_Your objective:_ Output, without any change, the listing below from its opening line up to and including the line with "Why this movie was taken".

_Data to use:_
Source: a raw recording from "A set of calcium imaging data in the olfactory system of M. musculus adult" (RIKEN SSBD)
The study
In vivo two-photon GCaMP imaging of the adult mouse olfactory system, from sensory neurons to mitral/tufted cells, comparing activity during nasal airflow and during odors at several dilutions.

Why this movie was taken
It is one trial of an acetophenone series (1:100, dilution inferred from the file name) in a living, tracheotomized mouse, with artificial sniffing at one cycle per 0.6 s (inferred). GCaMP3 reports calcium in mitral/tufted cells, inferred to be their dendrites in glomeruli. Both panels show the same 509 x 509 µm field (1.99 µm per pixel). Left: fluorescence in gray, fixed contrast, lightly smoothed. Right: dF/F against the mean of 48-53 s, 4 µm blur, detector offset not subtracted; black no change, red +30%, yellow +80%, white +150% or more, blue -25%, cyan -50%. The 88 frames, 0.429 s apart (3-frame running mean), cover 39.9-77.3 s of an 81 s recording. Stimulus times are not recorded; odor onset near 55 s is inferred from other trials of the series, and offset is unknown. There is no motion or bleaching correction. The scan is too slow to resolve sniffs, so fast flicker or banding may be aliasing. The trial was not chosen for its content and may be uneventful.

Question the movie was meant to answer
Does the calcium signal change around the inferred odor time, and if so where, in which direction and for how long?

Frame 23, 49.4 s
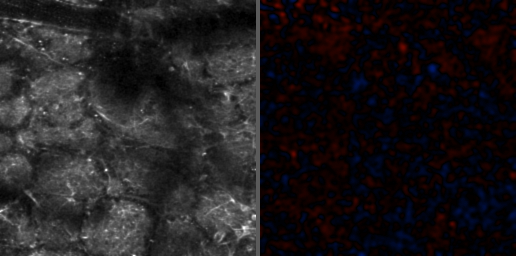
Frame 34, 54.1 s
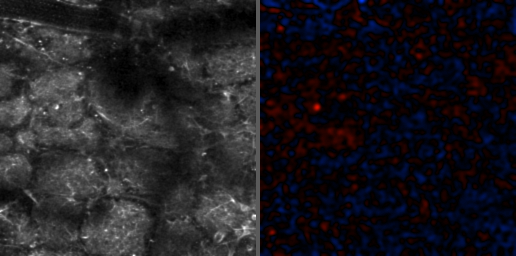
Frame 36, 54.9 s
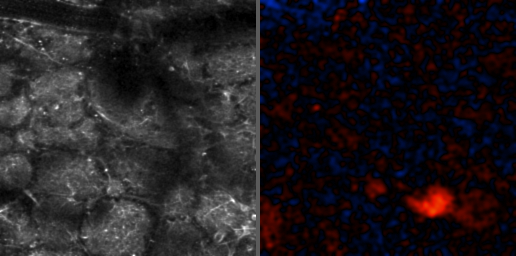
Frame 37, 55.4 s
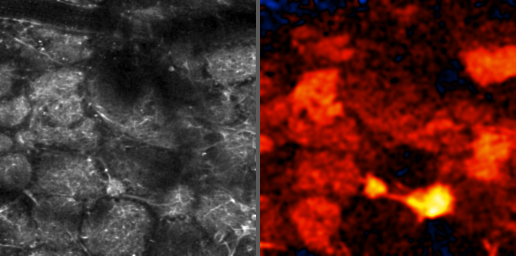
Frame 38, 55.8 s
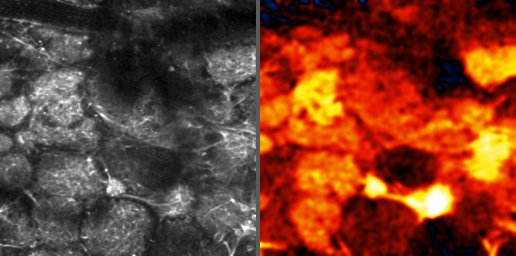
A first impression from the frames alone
A sniff-modulated tuft is briefly raised, then held below baseline with its rhythm lost until about 8 s after odor offset. Seen: the tuft carries an approximately 1.5 s rhythm at rest, rises to about +20% at 56.2 s, crosses baseline near 58.5 s, sinks to about -27% and recovers mostly between 74.3 and 77.3 s. It gets lower, not higher, at the shared fall. Established: a 0.6 s cycle sampled every 0.429 s aliases to about 1.5 s. Inference: acetophenone may remove the airflow drive of these sensory neurons, through desensitization or inverse agonism, or local inhibition may clamp the tuft. The long outlasting of the odor needs a slow process in either case. The summary reports loss of rhythm in all three trials.

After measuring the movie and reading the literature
Odor silences one airflow-driven tuft, outlasting the odor
In three of three acetophenone trials on the same tuft of nerve-cell branches in a mouse's olfactory bulb, its breathing-driven calcium rhythm almost vanished and its calcium signal fell below rest, half recovering only about 8-9 s after neighboring odor responses collapsed; the cause is untested.

The mechanism cannot be tested here: there is no blank, clean-air trial, sensory-terminal recording or stimulus record. What can be tested is the calcium signal, and it repeats in 3 of 3 trials of one tuft, in presumably one animal.

At rest the tuft carries a 0.65 Hz rhythm of about 2%. Within each of three rhythmic regions its phase advances down the image rows in 9 of 9 region-trials, the direction expected if a slow raster aliases a sniff near 0.6 s. The size of the slope is imprecise, so the sniff rate itself is not measured.

When odor arrives the tuft seems to brighten by 25-33%, but its dendritic structure stays at 1.01-1.08 of baseline. Most of the rise is diffuse light from bright neighbors. Structure is more than three standard deviations down by 58.8 s in every trial, reaches 0.40-0.45 by 61-66.5 s and half recovers at 75.6-76.9 s. The extra fall near 67 s, when many responses collapse together, is mostly haze being withdrawn. The rhythm falls to 0.16-0.32%, below background in 5 of 6 windows. Loss in both windows occurs in all 6 tuft tiles in every trial, against 0 of 26, 3 of 39 and 0 of 38 rhythmic tiles elsewhere. The large lower-center glomerulus keeps its rhythm in 6 of 6 windows, so airflow did not stop.

Several results narrow the claim. An upper-right patch is also suppressed and loses rhythm during odor, but rebounds when the others fall. Another patch dims, and in trial 4 the area left of the tuft dips as deeply. The lower-center structure ends at 0.76-0.85. Rhythm had measurably returned by the end in only 1 of 3 trials. Suppression is thus not unique; its long persistence in this tuft is the distinctive part.

Could processing do this? The 3-frame mean shrinks the rhythm equally throughout and cannot remove it selectively. Unsubtracted offset and haze distort the percentages, but the structural slope resists both. The excerpt ends before full recovery. Lateral motion is at most 0.2 pixel; a purely axial shift lacks an independent control.

Odor suppression of sniff-driven activity is the best description. Sensory inhibition and local inhibition are about equally likely causes: PMC8059884 supports lost excitatory input, but in anesthetized mice finds calcium suppression commoner than glutamate suppression, and the rebounding patch suggests circuit inhibition. The nearest opened paper, PMC3578271, already has odor-inhibited glomeruli, with cells that resume firing rapidly. Left as new is the long silence together with loss of the airflow rhythm. The probable source, Iwata 2017, was unreadable and may plot these trials.

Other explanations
1. Interglomerular, periglomerular or centrifugal inhibition, 0.4. For: many strongly excited neighbors; UR2 is suppressed and rebounds at offset, as released inhibition would. Against for this tuft: half recovery comes 8-9 s after the shared fall, and loL keeps its rhythm.
2. Sensory desensitization or depolarization block, 0.12. For: slow recovery. Against: no convincing excitation first, though a 6-8% structural rise in trials 5 and 4 (about 1-1.3 s.d.) is not excluded.
3. Focus change, motion, bleaching, 0.04. Against: lateral shift <=0.2 px, reversible, tuft-selective, 3 of 3. Axial shift has no independent channel.
4. Rhythm loss from aliasing, 0.02. Against: loL keeps the same frequency in the same frames.
5. Rhythm loss only from dimming or indicator nonlinearity, 0.05. Rescaled to remaining structure it is still only 0.4-0.65%, but low calcium could hide a weaker rhythm.
6. Haze or processing artefact creating the dip, 0.03. Mean, surround-subtracted and structural measures agree.

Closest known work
Nearest: PMC3578271 Homma 2013 (opened): odor-inhibited glomeruli and continuously active juxtaglomerular cells, median -88% firing. Same: odor silences ongoing activity. Differs: cells rapidly resumed firing after odor, some with rebound; 2 s pulses. UR2 here resembles that pattern; the tuft does not.
PMC8059884 (opened): suppressed M/T glomerular calcium, often with suppressed glutamate. Differs: shorter odors, suppression scored to 0.5 s after offset, no loss of airflow rhythm in the passages read.
PMC11908152 (opened): two-photon M/T glomeruli in awake mice, acetophenone among the odors, some purely suppressed. Differs: about concentration.
PMC6597857 (opened): artificial inhalation, clean-air responses and inhalation-linked suppression. Differs: 0.25 Hz, inhalation-triggered averages.
PMC13116878 (opened): airflow-driven basal glomerular activity; cites Iwata 2017.
PMC7335155 (opened): antagonism in sensory neurons; cites Inagaki 2020 (not opened).
PMC4585128 (opened): minutes-long habituation after 30 s odor; not a below-baseline dip.
PMC3610170 (opened): sniff-modulated M/T glomeruli; no matching after-effect in the passages read.
LEFT AS NEW: the long silence joined to loss of the airflow rhythm in one tuft.

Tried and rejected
Brief excitation of the tuft: mostly haze (structure 1.01-1.08). Further inhibition at offset: mostly haze withdrawn. Rhythm alone predicts the dip: no, loL and UR are rhythmic at rest without it. Tuft as the only suppressed place: rejected, UR2 and r168 also fall, and the first-responder region ends low (structure 0.85/0.75/0.6). Tuft as the deepest dip: true for the six deepest 16-px tiles in main and trial 5, not in trial 4. loL is not unchanged: structure 0.76/0.85/0.77 after the fall. UR loses measurable rhythm after the fall too, though that window contains its own decay. Sniff rate from row phase: too imprecise.

_Solution:_
Source: a raw recording from "A set of calcium imaging data in the olfactory system of M. musculus adult" (RIKEN SSBD)
The study
In vivo two-photon GCaMP imaging of the adult mouse olfactory system, from sensory neurons to mitral/tufted cells, comparing activity during nasal airflow and during odors at several dilutions.

Why this movie was taken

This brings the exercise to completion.